ACTIVITY:
The records below are made of lines; count those holding the word "during" and give the number only.
##### ENTRIES PROVIDED
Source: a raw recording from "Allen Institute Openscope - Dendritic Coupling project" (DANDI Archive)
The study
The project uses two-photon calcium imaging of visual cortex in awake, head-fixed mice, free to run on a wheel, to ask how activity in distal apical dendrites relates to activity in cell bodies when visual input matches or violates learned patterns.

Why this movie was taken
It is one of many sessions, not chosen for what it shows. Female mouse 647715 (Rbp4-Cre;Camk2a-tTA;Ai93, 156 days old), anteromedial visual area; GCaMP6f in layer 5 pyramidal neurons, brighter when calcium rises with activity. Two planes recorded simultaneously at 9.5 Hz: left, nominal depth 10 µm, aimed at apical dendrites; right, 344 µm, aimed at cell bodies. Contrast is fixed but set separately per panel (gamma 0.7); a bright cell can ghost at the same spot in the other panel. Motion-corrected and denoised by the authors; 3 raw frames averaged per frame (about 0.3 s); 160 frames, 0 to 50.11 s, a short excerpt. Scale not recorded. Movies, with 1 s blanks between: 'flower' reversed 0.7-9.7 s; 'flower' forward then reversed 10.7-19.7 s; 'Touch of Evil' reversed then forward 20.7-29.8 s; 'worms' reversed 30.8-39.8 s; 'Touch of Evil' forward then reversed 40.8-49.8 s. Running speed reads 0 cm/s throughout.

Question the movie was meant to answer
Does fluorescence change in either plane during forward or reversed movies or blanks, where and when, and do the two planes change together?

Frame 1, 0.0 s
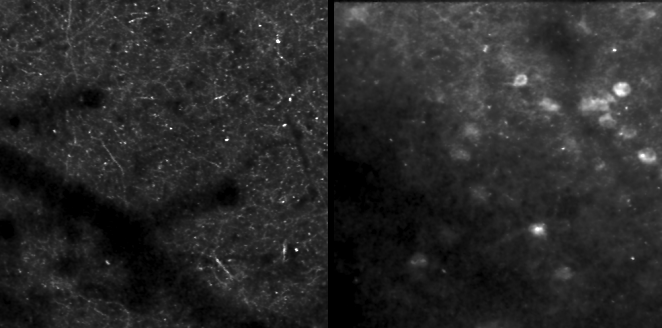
Layer 5 pyramidal neurons in this higher visual area span the cortical depth. Each soma integrates synaptic input and fires the output spikes, while its apical dendrite climbs to a tuft near the pia that, in other work, receives much feedback from other cortical areas and higher-order thalamus. Spikes and dendritic electrical events can open voltage-gated calcium channels, and NMDA receptors also admit calcium; GCaMP6f reports the rise within a fraction of a second and dims over several tenths. The experiment asks whether tuft and soma signal together when familiar or time-reversed movies play, though matching a given tuft branch to its soma is not possible from this view.

The animal is now stationary in the blank before the first reversed movie. The superficial plane holds thin dendritic lengths and many bright puncta, probably processes cut in cross-section, spines or some axons, interrupted by unlabelled blood vessels. In the deep plane roughly a dozen or more somata stand out, some as rings because GCaMP is largely excluded from the nucleus. The dim region holding only faint somata may lie under vessels that block light, or express less indicator. One frame cannot separate active cells from strongly expressing ones, so this is the baseline.

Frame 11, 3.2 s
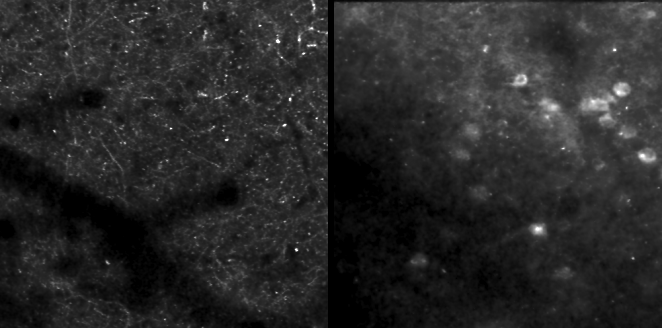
One layer 5 pyramidal neuron probably fires a brief burst of spikes. In the dim part of the deep plane, its GCaMP6f signal is already up at 0.6 s, peaks near 0.9 to 1.3 s, then decays through 2.2 s to about baseline by 3.2 s. This fast rise and slower fall fits calcium entry followed by clearance and indicator unbinding. Because the rise starts at or just before movie onset, it cannot be credited to the movie. Most other somata hold steady, so their brightness need not mean ongoing firing.

The tufts signal in separate, brief episodes. Short segments and puncta light up at 0.9 s, in step with the somatic burst; a few processes beside the large vessel follow at 1.6 s, an oblique process and a neighbouring segment at 2.2 s, and several segments far across the plane at 3.2 s, perhaps branches of one tuft. The 0.9 s overlap could be one neuron or chance. Diffuse fluorescence also rises near the deep somata at 3.2 s, possibly an out-of-focus cell or neuropil, but this coincidence does not establish coupling. The first frame was not a fully quiet baseline: two superficial processes and one cluster soma lit then had dimmed by 0.6 s.

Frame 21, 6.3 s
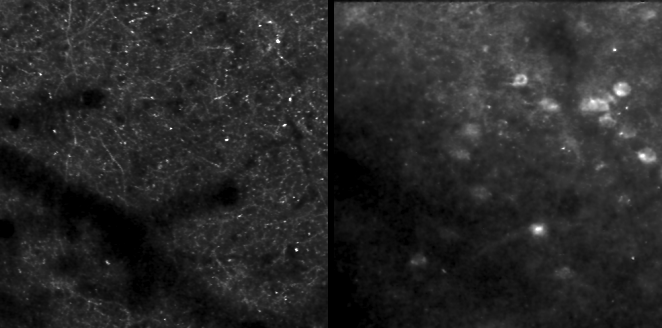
The tuft event seen at 3.2 s was brief: the far segments have lost most of their GCaMP6f signal by 3.8 s, while a beaded process nearby is bright from 3.5 s and then weakens. Calcium therefore rose and cleared in a restricted set of branches and did not spread through the superficial plane. A short dendritic spike, or spikes backpropagating into one tuft, would both fit; the beading could equally mean an axon.

In the deep plane, the diffuse glow among the somata also largely clears by about 3.8 s. A small punctate structure away from the cluster then flares briefly at 4.7 to 5.0 s, probably a neurite in cross-section. A second haze appears beside the soma cluster at 5.4 to 5.7 s and has mostly gone by 6.0 s, probably an out-of-focus neuron or local neuropil. One cluster neuron climbs slowly and modestly over the same second and stays raised at 6.3 s, perhaps a few scattered spikes. The tufts show no comparably strong event then; only a few superficial puncta brighten at 6.3 s. This weakens the case that the 3.2 s coincidence reflected coupling. The other sharp somata hold steady, so reversed 'flower' evokes no obvious population response.

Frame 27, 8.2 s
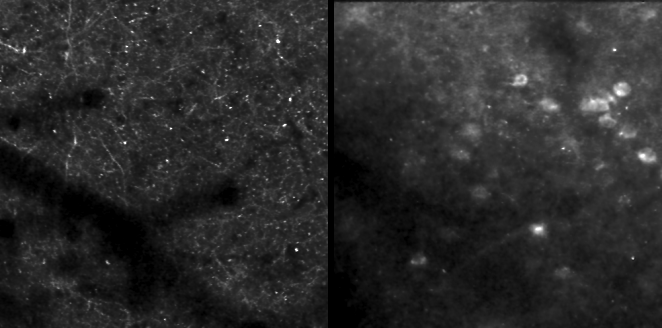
A single layer 5 neuron in the dim part of the deep plane probably fires a short burst: its soma starts to brighten at 6.6 s, peaks at 6.9 s and fades to near baseline by 8.2 s. The signal stays patchy around a darker centre, as expected for cytoplasmic GCaMP6f. It is the soma that burst at 0.9 s, now reaching about half that size. With its neighbours almost steady, this is sparse firing late in reversed 'flower'; one trial cannot say whether a movie feature drove it.

No comparable tuft event accompanies that somatic peak. The superficial plane brightens more than a second later: a branch far from the soma cluster begins to rise at about 7.9 s and is bright by 8.2 s, together with segments nearer the large vessel. Their near-synchrony suggests a shared tuft or common input, though continuity is not visible. At 8.2 s a faint, diffuse deep glow also spreads over about 5% of the plane, mostly on the same side of the field as those branches. The deep signal under the brightest segments is no higher than around them, so this is not a ghost; out-of-focus cells or neuropil joining a shared input is likelier.

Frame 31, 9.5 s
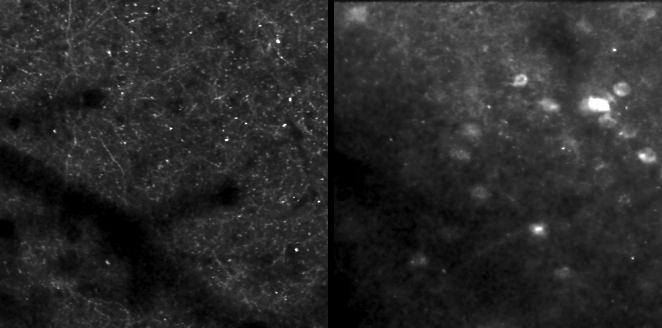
Activity spreads through both planes at once for about half a second, the broadest event so far. At 8.5 s a weak, diffuse GCaMP6f rise covers about 15% of the deep plane, mostly on the side away from the soma cluster; a second earlier it covered under 1%, and by 9.1 s it is nearly gone. Most sharp somata barely change and neither plane shifts, so calcium in neuropil or out-of-focus cells fits better than movement. Within it, a soma at the far edge of the plane is bright at 8.5 to 8.8 s and about half decayed by 9.1 s, as after a burst.

Above the same side of the field, the tuft event spreads: a branch beside the large vessel peaks at 8.5 s and a long oblique branch at 8.8 s, both largely dim by 9.1 s. Neither plane ghosts into the other at these spots. The oblique branch also lit at 2.2 s while the edge soma was quiet, so they need not belong to one neuron. A shared input reaching many layer 5 cells and tufts would explain the overlap best, though backpropagating spikes may contribute.

Then one neuron in the soma cluster rises abruptly to display saturation at 9.5 s, just before the movie ends, while its neighbours hold steady. No comparable branch lights up with it, so strong somatic activity need not bring a visible tuft signal; its tuft may lie outside the plane.

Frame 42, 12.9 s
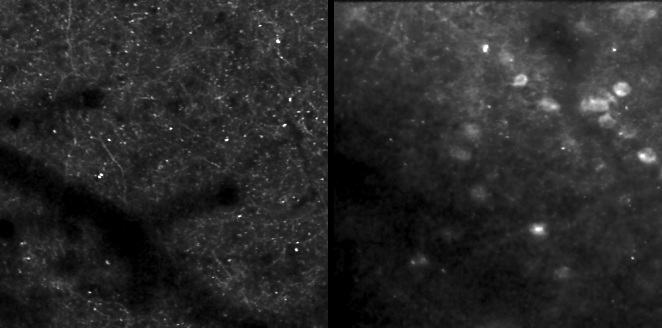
The burst in the soma cluster winds down in the blank: that neuron's GCaMP6f signal is still near saturation at 9.8 s, about half by 10.1 s and near baseline by 11.0 s, as expected once spiking stops and calcium is cleared. No population response follows the onset of forward 'flower' at 10.7 s. Instead, a soma beside the dark vessel region brightens from 11.3 s, peaks at 11.7 s and fades, so firing stays sparse while most neighbours hold steady.

Neurites in the deep plane now signal too. A thin process far from the cluster lights up at 12.0 to 12.3 s and is fading by 12.6 s, and a broad patch at the plane's edge brightens at 12.6 s. A compact, lobed structure much smaller than a soma, the one that flared near 5 s, flares strongly at 12.9 s with a faint thin process, perhaps a dendrite in cross-section. Neither has an obvious superficial counterpart that would suggest a ghost.

The superficial plane shows no extended branch event, but scattered puncta across one half of it brighten together at 11.0 s and again at 12.0 to 12.3 s. Their synchrony over a wide area suggests boutons of one axon, or one tuft cut at many points. A pair by the large vessel brightens at 12.6 to 12.9 s; that last coincidence cannot establish a shared neuron.

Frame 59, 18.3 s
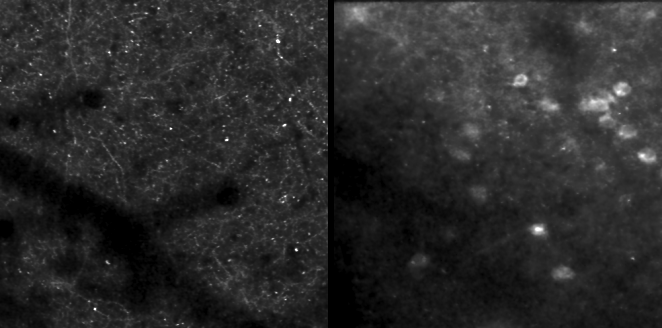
One neuron in the soma cluster fires another strong burst and then a second volley: its GCaMP6f signal saturates the display at 13.9 s, falls to about 60% by 14.5 s, climbs again to 15.1 s, then decays, with some signal left at 15.8 s and little by 16.4 s. It is the neuron that saturated at 9.5 s, now active for longer. Touching neighbours hold steady, and the superficial plane shows no comparable branch event at either peak. As at 9.5 s, a large somatic response occurs without a visible tuft partner, perhaps because its tuft lies elsewhere.

The small lobed structure falls by 13.9 s but flares again at 15.4 s with its thin process and a diffuse patch beside it, so it signals repeatedly. The puncta beside the large vessel do not return with it, weakening the idea of a shared neuron.

By 18.3 s, three well-separated somata brighten: one at the cluster's edge, one in the dim region, and the far-edge soma that burst at 8.5 s. Superficial segments also light up, including a curved process at 16.1 to 16.4 s, segments at 18.0 s and a puncta group at 18.3 s. This overlap could reflect shared input or chance. Firing remains sparse, with no population-wide response during this forward-then-reversed 'flower' movie.

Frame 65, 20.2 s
##########
ANSWER SECTION:
2